Various phase transitions in a holographic p-wave superfluid model with nonlinear terms

Abstract

This study investigates various phase transitions, including those of 2nd, 1st, and 0th order, in a holographic p-wave superfluid model incorporating 4th- and 6th-order nonlinear terms with coefficients $λ$ and $τ$. We demonstrate that these nonlinear terms provide universal control over the phase transitions of the p-wave model, qualitatively consistent with findings in the holographic s-wave case. By analyzing the condensate and free energy behavior across typical phase transitions, we quantitatively map out the $λ-τ$ parameter space that characterizes different transition types. For a slightly negative $λ$, we further establish a $τ-ρ$ phase diagram featuring a line of first-order phase transition points that terminates at a critical point, beyond which lies a supercritical region. Our results confirm the precise tunability of the p-wave superfluid phase transitions through $λ$ and $τ$. The comprehensive phase diagrams and quantitative transition criteria we provide offer a valuable resource for future studies.

Figures (6)

• Figure 1: The condensate (Left) and free energy (Right) of the second order phase transition with ($\lambda=\tau=0$).

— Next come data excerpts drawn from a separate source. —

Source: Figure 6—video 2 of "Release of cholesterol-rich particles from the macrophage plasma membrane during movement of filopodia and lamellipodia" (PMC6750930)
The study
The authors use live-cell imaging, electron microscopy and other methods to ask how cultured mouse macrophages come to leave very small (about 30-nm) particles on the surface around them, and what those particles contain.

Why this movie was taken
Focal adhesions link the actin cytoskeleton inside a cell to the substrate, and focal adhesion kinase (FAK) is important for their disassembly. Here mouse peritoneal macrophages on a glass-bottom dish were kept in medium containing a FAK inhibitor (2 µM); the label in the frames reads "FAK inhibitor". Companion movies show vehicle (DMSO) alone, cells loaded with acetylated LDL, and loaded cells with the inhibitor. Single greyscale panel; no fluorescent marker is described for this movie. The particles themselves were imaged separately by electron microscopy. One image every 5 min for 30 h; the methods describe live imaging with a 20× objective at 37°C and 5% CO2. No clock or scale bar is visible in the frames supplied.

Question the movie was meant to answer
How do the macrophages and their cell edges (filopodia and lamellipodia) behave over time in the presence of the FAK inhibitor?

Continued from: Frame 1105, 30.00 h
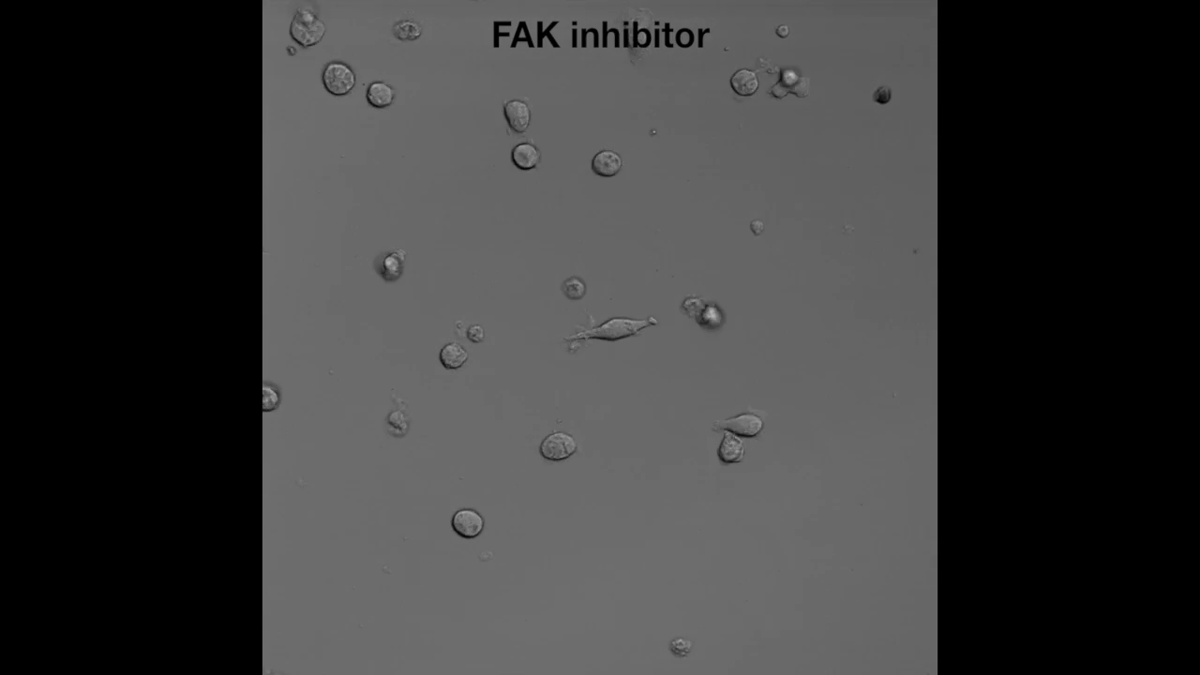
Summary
Macrophages crawl by coupling actin-driven protrusion to adhesions, while contraction pulls the body forward and adhesion disassembly frees the rear. In the inhibitor this cycle continued but was poorly coordinated. At 0.00–3.34 h, fan-shaped and slender cells crawled and rebuilt their polarity; some tails held for 40–60 minutes, then slid forward. Between 3.34 and 9.70 h contraction came to dominate, and most elongated cells became compact. From then on, edges extended and withdrew, often within minutes, with little travel. Three cells probably died: one blebbed from 10.38 h, shrank to a sphere and ruptured at 12.07 h; a blebby, poorly attached cell lost its refractility at 10.9–11.0 h; and a long-lumpy cell did so at about 13.4–13.5 h. The central cell, rounded at 9.70 and 12.15 h, began to polarize by 18.53 h, was a two-ended spindle by 23.53 h and crept slowly at 28.53 h. Its rear released and regrew repeatedly, with abrupt shortening near 28.3, 28.9 and 30.00 h. Adhesions, actin and FAK activity were not visualized, so the mechanism is inferred from cell shape.

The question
The movie answers this partly. Edges stay active in the inhibitor: broad lamellae appear at 0.00–3.34 h, ragged fringes at 12.15 h, and flat sheets as late as 30.00 h. Most are short-lived and move the body little after about 7 h. Compared with the companion vehicle movie, the clearest difference is shape: clearly elongated cells or clusters fall from about 35% of outlines at 0–3.4 h to 15% at 7–12 h here, but only from about 46% to 37% in vehicle, where many cells keep long processes. Late release is not specific to the inhibitor, because a vehicle-treated spindle held both tips nearly fixed from about 3 to 29 h. With one field of about 15 outlines per condition, already differing at the start, the comparison is suggestive only. Fine strands cannot be assigned confidently to filopodia rather than retraction fibres; those beside the central cell later moved with it, so some were probably still attached. The particles cannot be seen.

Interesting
1. Three granular remnants persist to 30.00 h, one beside a round macrophage and one touching a living partner for more than 16 h, with no completed engulfment. A granular, apparently dead cell also persists in the vehicle movie, so the drug need not be the cause; ruptured ghosts may be poor targets, or these cells poor eaters. Moderate confidence that the cells are dead, low on why they are not cleared; add annexin V, a membrane-impermeant dye and a phagosome marker, with and without inhibitor.

2. The central cell repolarizes after many hours of rounding. It may have adapted through Pyk2 or matrix deposition, or the inhibitor may have weakened; spontaneous cycling is also possible. The repolarization is clear, the cause a guess, in one cell. Measure phospho-FAK and phospho-Pyk2 over time, replenish the drug, and inhibit Pyk2.

3. A cell in the upper field, its body contracted and refractile, extends and withdraws thin flat sheets from 28.16 to 30.00 h without spreading or dying. Protrusion may be running against strong contraction, so that sheets form but are pulled back; some of the lobes could instead be blebs. Low confidence; image F-actin, myosin II and ezrin, and test ROCK inhibition.

The blue solid line represents the (meta-)stable section of the normal solution while the blue dashed line represents the unstable section of the normal phase beyond the (quasi) critical point $\rho_c$. The solid green line represents the (meta-)stable p-wave superfluid phase. The black triangle indicates the location of the critical point with $\rho_c$ = 3.6496, where the branch of the superfluid phase is connected to the branch of the normal phase.
• Figure 2: The condensate (Left) and free energy (Right) of the zeroth- order phase transition with ($\lambda=-0.7,\tau=0$). The notion of the green and blue lines as well as the black triangle are used as the same as that int Figure \ref{['2nd']}. The solid red line represents the unstable section of the p-wave superfluid solutions, which is connected to the (meta-)stable section at turning point marked by the blue dot with $\rho_t=3.78444$.
• Figure 3: The condensate (Left) and free energy (Right) of the first- order phase transition with ($\lambda=-1.4,\tau=0.8$). The notion of the green and blue lines as well as the black triangle are used as the same as that int Figure \ref{['2nd']}. In this plot, the unstable section of the p-wave superfluid solutions marked by the solid red line is connected to the normal solution on the quasi critical point marked by the black triangle, and is connected to the (meta-)stable section marked by the solid green line on the turning point marked by the blue dot with $\rho_t=3.42887$.
• Figure 4: The condensate (Left) and free energy (Right) of the COW phase transition with $\lambda=-0.7$ and $\tau=0.14$. The notion of the green and blue lines as well as the black triangle are used as the same as that int Figure \ref{['2nd']}. The (meta-)stable section of the p-wave superfluid solutions marked by the solid green line is connected to the normal solution on the quasi critical point marked by the black triangle, and is connected to the unstable section marked by the solid red line on the 1st turning point marked by the blue dot with $\rho_{t1}=3.84522$. The other (meta-)stable section of the p-wave superfluid solutions marked by the solid cyan line is connected to the other side of the solid red line on the 2nd turning point marked by the green dot with $\rho_{t2}=3.71325$. The red dot with $\rho_T=3.78758$ mark the position of the first order phase transition between the two sections of superfluid solutions, which is identified by the intersection point of the free energy curve for the two sections of superfluid solutions.
• Figure 5: The $\tau-\rho$ parameter space for the various phase transitions. In this plot, the symbol "COW" stands for "cave of wind" phase transition and the symbol "NSSP" stands for "no stable superfluid phase". "2nd", "1st" and "0th" denote the parameter space of the first-order phase transitions, the second-order phase transitions, and the zeroth-order phase transitions, respectively.